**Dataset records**
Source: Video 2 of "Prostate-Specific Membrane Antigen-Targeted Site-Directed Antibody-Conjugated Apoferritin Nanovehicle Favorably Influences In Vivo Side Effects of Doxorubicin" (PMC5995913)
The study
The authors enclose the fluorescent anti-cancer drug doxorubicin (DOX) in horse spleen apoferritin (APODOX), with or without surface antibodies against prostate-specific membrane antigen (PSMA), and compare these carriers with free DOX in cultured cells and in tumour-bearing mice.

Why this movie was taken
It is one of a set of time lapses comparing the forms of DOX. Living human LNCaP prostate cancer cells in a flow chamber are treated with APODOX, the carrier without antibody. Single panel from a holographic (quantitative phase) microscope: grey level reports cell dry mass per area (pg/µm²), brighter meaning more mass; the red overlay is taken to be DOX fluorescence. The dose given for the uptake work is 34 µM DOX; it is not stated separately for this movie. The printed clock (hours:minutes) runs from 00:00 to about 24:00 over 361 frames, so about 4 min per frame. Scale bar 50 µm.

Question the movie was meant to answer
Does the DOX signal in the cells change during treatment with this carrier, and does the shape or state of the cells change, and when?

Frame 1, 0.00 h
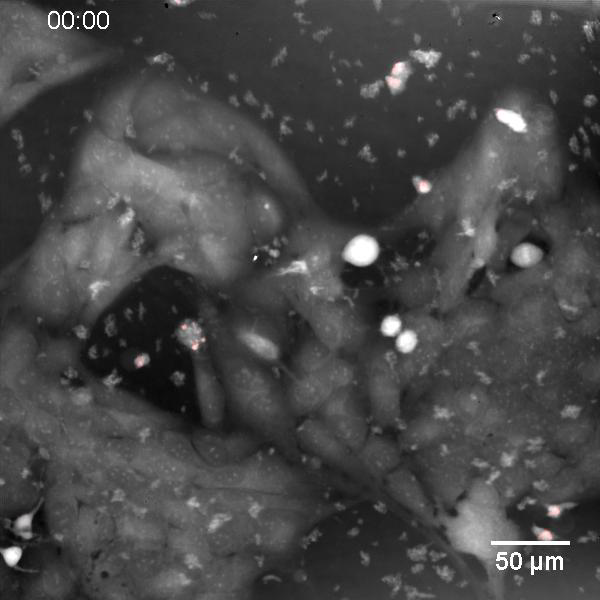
LNCaP cells are adherent, epithelial-like prostate cancer cells, and here they form a mostly continuous, living sheet with almost no detectable DOX inside it. Spread cells pack against one another around a few bare gaps, their dry mass distributed thinly over broad areas. A few have drawn their mass into dense, compact spheres. The adjoining pair of small spheres could be daughters of a recent division, and a rounded cell to their right carries a denser band like a metaphase plate. Other rounded cells may be in mitosis, loosely attached or dying, and one frame cannot decide.

The experiment asks whether the protein cage gets drug into these cells. From other work, human transferrin receptor 1 takes up H-chain ferritin, but the horse spleen cage is about nine-tenths L subunits, so entry may use another receptor, such as SCARA5, or fluid uptake [PMC5676598]. Cages that reach acidic endosomes and lysosomes could loosen there. Freed DOX then intercalates into DNA and poisons topoisomerase II, leading to damage, arrest and death over hours.

At 00:00 DOX signal is confined to a few small, dense bodies and granular clusters, several lying in cell-free space; these are probably dead cells or debris that bind drug readily. Irregular unlabelled clumps lie over both cells and bare substrate. Similar clumps appear in the antibody-carrier movies but not the free-DOX one, so they are probably deposited carrier rather than organelles. Faint signal in the sheet would not rule out uptake, because DNA binding and caging can both quench DOX fluorescence; nor can DOX show in the densest spheres, which already saturate the display.

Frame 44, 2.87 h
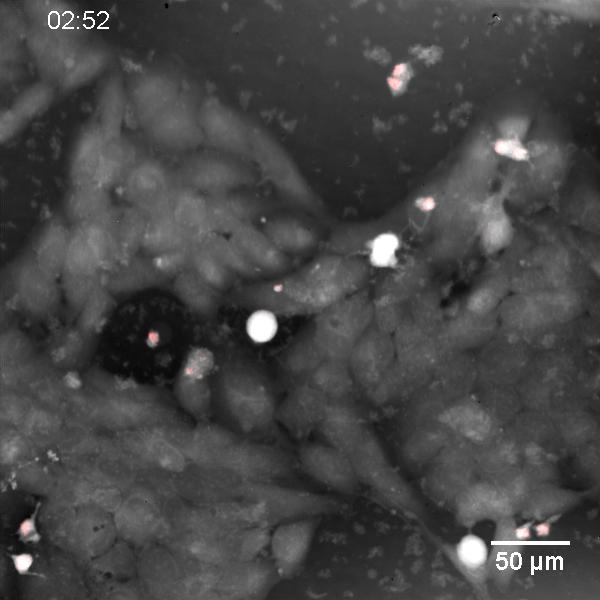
Most of the sheet still behaves like living, proliferating epithelium, with no clear DOX signal inside its spread cells after almost three hours. The adjoining pair of small spheres flattened by about 00:28 and merged into the sheet by 00:56, supporting the reading that they were fresh daughters. The cell with the metaphase-like band blebbed and shrank at 00:56, then flattened as one oval cell by about 02:00, so it left mitosis, though two daughters cannot be told apart. Neighbours also spread into the bare spaces, narrowing them, so adhesion and actin-driven motility are intact.

Two other cells drew in. The one near the lower edge, crossed by a dense band from about 00:36, rounded by about 01:30, probably entering mitosis. The cell beside the central gap condensed by 00:36, loosened and changed shape from about 01:30, then rounded abruptly between 02:20 and 02:36; mitotic entry and injury are both possible. The large sphere stayed round past 02:24, then became lobed by 02:52, which could be late division or blebbing.

DOX signal newly marks already compact bodies at the upper-right and lower-left edges, within about an hour. They are probably dying cells with leaky membranes. Deposits largely vanished from over cells but lingered, fainter, on bare substrate; cells may have engulfed some, though dissolution, wash-off or focus drift could contribute.

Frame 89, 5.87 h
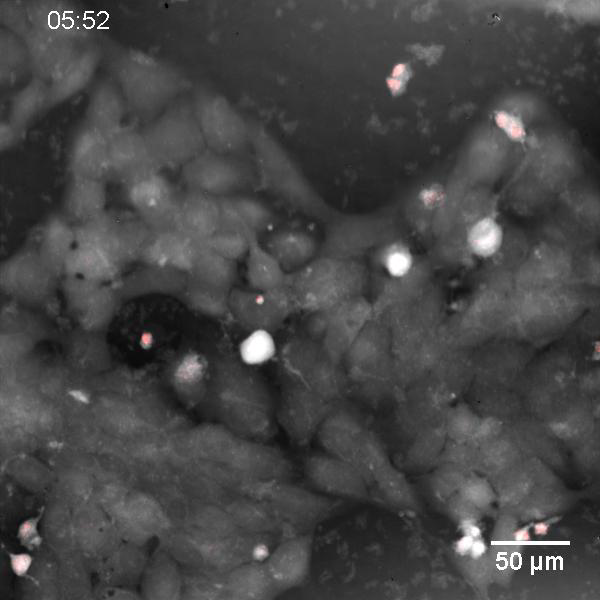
The sheet stays largely intact and its spread cells still show no clear DOX signal, but rounded cells are slow to return to it. The lobed sphere separated into two ragged masses by 03:00, which became two adjoining spheres by 03:40. This resembled division, yet one then slid against the other, and by about 04:30 only one rounded body was evident. It has since become smaller, with a dimmer margin beside it. One daughter overlying or flattening beneath the other, failed cytokinesis, or blebbing and death could each explain this.

The sphere at the lower edge held its shape for almost four hours, stretched at 05:40 and broke into blebbing lobes by 05:48. This repeats what the first sphere did, so a late, disorderly division is as likely as apoptosis. The sphere beside the central gap has stayed round for more than three hours, long for a normal mitosis. A cell to the right gradually drew its mass inward, rounding by 05:52.

DOX signal strengthens in compact bodies at the lower left and lower centre, consistent with drug binding in dying cells. Without an untreated control, drug toxicity remains a guess.

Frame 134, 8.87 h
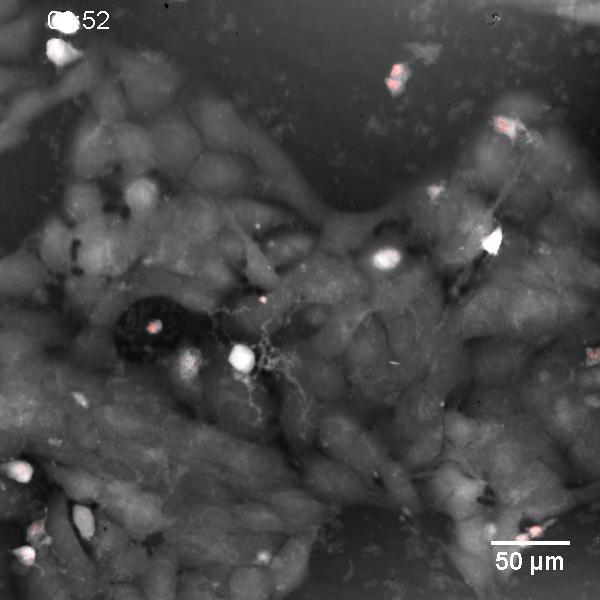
Single cells are now collapsing within the sheet, while another completes a late, ragged division. The lobes at the lower edge gathered into two dense spheres by 06:20. One flattened from about 06:52 and merged with the sheet, and the other thinned until barely distinct by 08:52. Respreading daughters explain this better than apoptosis, although a neighbour could have engulfed the second. That cell had stayed round for about four hours, so its mitosis was probably delayed.

The sphere beside the central gap drew out two arms by 06:24, perhaps slipping from mitosis and trying to respread, but by 06:52 had recoiled into a dense ball trailing knotted threads that later reached over its neighbours. These could be retraction fibres or the beaded protrusions some apoptotic cells make.

The rounded cell to the right shrank into an angular, dense body by 07:20, and others condensed at the upper-left edge. At the left edge a cell pulled away from its neighbours by 07:52, nearly unlabelled. Its DOX signal then rose steadily to 08:52 while its dry mass per area held steady, so it gained visible drug after collapse. A nearby cell shrank between 08:24 and 08:52, still without clear signal. This order suggests that drug binding becomes visible as membranes leak, though earlier quenched uptake could have caused the collapse.

DOX signal faded from the lower-centre body, so labelling is not always lasting. Most spread cells remain attached and unlabelled.

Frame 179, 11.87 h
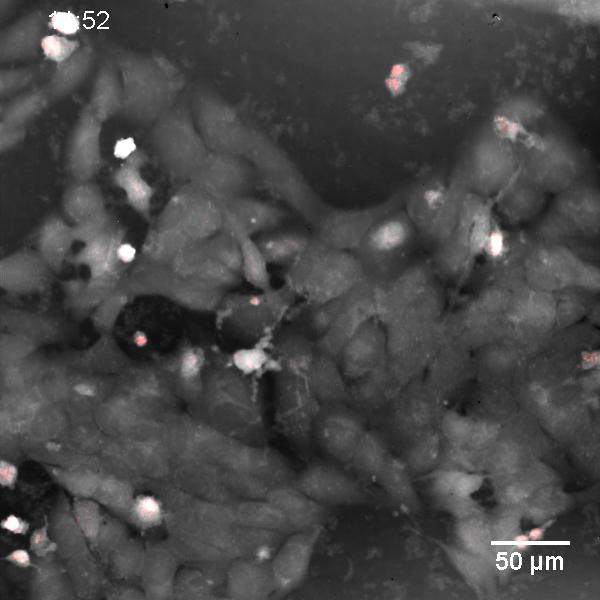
Collapse is reaching more of the sheet, yet one long-rounded cell returns to it. The oval body left from the first dividing sphere began to spread at about 11:00 and had become a thick, attached cell by 12:00. Its earlier failure to flatten was therefore delay rather than death.

In the lower left, one end of a spread cell bulged at 11:20, ringed by small granules that are probably blebs or torn adhesions. By 11:52 it was a dense, DOX-positive ball, so collapse and first labelling fell within about half an hour. Rounding may simply have concentrated drug already inside. Nearby, an isolated oval cell thinned between about 09:30 and 10:16, before any clear rise in DOX signal, so it may have leaked or partly respread.

In the upper left, a cell retracted from its neighbours by 09:52, then shrank and became faintly DOX-positive. Two very dense bodies appeared beside it, by 10:52 and 11:36. Their cores saturate the display and cannot reveal DOX, but their thinner rims carry little or none. The thread-bearing central cell became ragged by 09:56, fragmented by 10:16, then partly recompacted, resembling slow apoptosis. Most spread cells stay attached and unlabelled.

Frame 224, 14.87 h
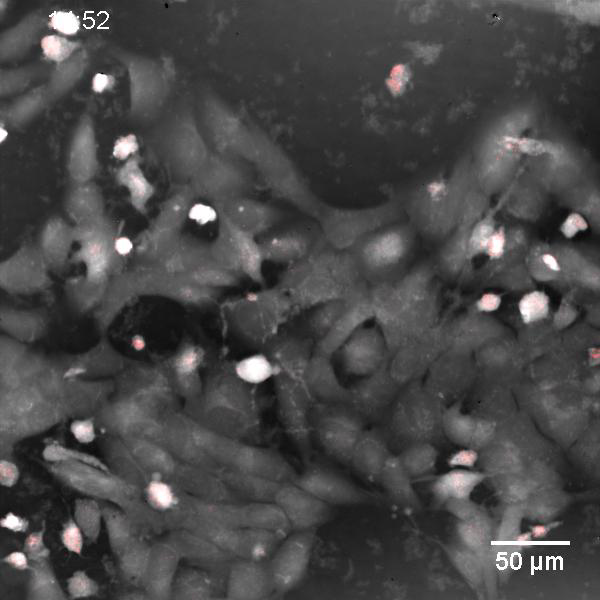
Cell death now accelerates and becomes scattered across the sheet, with most new collapses after about 13:20. At the right, one cell shrank at 13:20 and three neighbours were compact by 13:52; others condensed in the upper left by 13:52 and 14:24, leaving bare patches. Neighbours have not closed these patches, unlike the early gaps.

In cells whose DOX can be read, signal again usually follows shape change. A lower-left cell drew into a spindle by 12:52 with little signal, then became clearly DOX-positive over the next one to two hours. The ball that formed beside it kept gaining signal until after 14:00, although its dry mass per area hardly changed. The very dense upper-left body turned ragged by about 13:52, and even its thin rim went from unlabelled to DOX-positive. This fits apoptosis followed by membrane leakage. The newest upper-left bodies saturate the display, so their apparent lack of DOX is uninformative. Faint specks in a few attached cells, slightly above bare substrate, hint at uptake.

The thread-bearing cell became a smooth, dense oval by 13:52, its beaded threads left on neighbours. The long delay suits accumulating DNA damage, possibly through p53, functional in LNCaP from other work; without a control, this remains a guess.

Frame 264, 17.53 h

**YOUR OBJECTIVE**
Give back exactly, and solely, the section of the data above bounded by the line containing "Frame 1, 0.00 h" and the line containing "LNCaP cells are", both bounding lines included and pictures omitted.

**RESPONSE AREA**
Frame 1, 0.00 h
LNCaP cells are adherent, epithelial-like prostate cancer cells, and here they form a mostly continuous, living sheet with almost no detectable DOX inside it. Spread cells pack against one another around a few bare gaps, their dry mass distributed thinly over broad areas. A few have drawn their mass into dense, compact spheres. The adjoining pair of small spheres could be daughters of a recent division, and a rounded cell to their right carries a denser band like a metaphase plate. Other rounded cells may be in mitosis, loosely attached or dying, and one frame cannot decide.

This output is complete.